I watched the baby's feet, kicking in the air at first, then slowing down. Was it falling asleep?

It seemed to, its tiny head rolling away from its mother after only a minute of nursing. Its eyes were closed, its arms and legs relaxing spread eagled, one hand almost touching the little girl's hair beside them.

The baby's tummy expanded and contracted with each breath. But the longer I watched, the slower those movements became. Then there was no movement at all.

I held my breath, thinking I was moving too much to see it at this distance.

As I watched, the pale pink tint slowly left the baby's skin, replaced by a mottled, bluish white color.

The binoculars slipped. Tarah grabbed them to steady them. I let her take them completely.

“Hayden, the baby…something’s wrong with it,” she muttered.

She rose up onto her knees, pressing the binoculars harder against her face. I should have stopped her, but I was numb with shock and hopeful that I was wrong.

She frowned. “It’s not moving. Is it…” She froze. “I can’t see it breathing.”

I wasn't imagining it.

“Why aren’t the guards coming over to help it?” she muttered. “It’s like they don’t even care!”

Because they didn’t. I didn’t have the heart to tell her that, though. So I sat there, leaning against the tree, grinding my skull against its rough bark while a sick feeling grew in my stomach.

A baby had just died, and not a single guard there cared.

“Wake up,” Tarah whispered. “Come on. Wake up.”

She whispered it over and over, her shoulders shaking, as if she could do a spell to will the baby to live again. Heck, maybe she could. But it seemed an awful long distance for her to use any special healing abilities over.

After a few minutes, I had to stop her. If she was able to heal others, it wasn't working right now.

“Tarah,” I croaked, reaching for her hand, unsure which of us I was trying most to comfort.

She slapped it away. “No. It's going to wake up. Just wait a minute.”

Was it the cold? It had happened so fast…one minute the baby had been kicking and wailing, thin but at least okay and moving and hungry. The next…

The breast milk. If its mother was being drugged, didn't the drugs get passed on through nursing?
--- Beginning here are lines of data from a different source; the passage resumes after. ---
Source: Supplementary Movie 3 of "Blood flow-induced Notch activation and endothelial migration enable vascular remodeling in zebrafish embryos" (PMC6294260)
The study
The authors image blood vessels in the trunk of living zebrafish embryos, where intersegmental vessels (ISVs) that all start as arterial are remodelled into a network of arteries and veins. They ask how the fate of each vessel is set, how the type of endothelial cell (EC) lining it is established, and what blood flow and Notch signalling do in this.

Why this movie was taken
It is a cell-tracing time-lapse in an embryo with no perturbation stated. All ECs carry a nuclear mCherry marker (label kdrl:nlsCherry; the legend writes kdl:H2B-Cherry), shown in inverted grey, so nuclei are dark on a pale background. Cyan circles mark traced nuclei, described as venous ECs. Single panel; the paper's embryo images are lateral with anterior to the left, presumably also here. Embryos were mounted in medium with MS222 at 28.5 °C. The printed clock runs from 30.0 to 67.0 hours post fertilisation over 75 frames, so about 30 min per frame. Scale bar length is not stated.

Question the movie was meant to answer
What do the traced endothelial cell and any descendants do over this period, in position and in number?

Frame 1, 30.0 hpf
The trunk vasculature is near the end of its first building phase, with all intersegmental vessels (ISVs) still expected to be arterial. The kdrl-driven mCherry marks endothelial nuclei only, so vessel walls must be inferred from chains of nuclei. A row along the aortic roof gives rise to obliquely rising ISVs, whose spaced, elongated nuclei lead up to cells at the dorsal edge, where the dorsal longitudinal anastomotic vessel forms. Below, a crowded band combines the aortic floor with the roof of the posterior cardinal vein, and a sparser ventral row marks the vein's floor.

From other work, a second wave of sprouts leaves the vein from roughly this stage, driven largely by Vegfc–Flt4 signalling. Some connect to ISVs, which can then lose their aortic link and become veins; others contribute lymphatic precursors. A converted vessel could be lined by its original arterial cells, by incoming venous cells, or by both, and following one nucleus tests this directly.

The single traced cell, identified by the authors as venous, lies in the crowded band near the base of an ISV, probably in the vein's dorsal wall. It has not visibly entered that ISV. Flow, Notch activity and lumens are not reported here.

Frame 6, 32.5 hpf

And if the guards couldn't care enough about a Clann member's baby to ensure it had a blanket around it in November, then what would it matter to them if that baby overdosed? To them, the death of that baby must have meant nothing more than just one less prisoner for them to have to keep an eye on.

Despite all the drugs being pumped into her system, that mother had still managed to hold onto her baby. She must have loved it a lot.

I hoped she never woke up from the drugs. If she did, and found her baby dead in her arms…

Horror mixed with the fast rush of fury, making my head reel. I wanted to hit something, throw something, yell. But what good would any of that do?

I cupped Tarah's elbow, trying to lead her away. But she refused to move, still watching the camp. Then she gasped. “There's a man near the gates. He's… I think he's trying to climb them.” Setting the binoculars on the ground between us, she pulled her phone out of her coat pocket, tapped its screen a few times, then held it up to the binoculars, using them like an advanced zoom for her camera.

“What are you doing?” I said.

“Recording this. People need to know what's going on at these camps. There's no way this is legal!”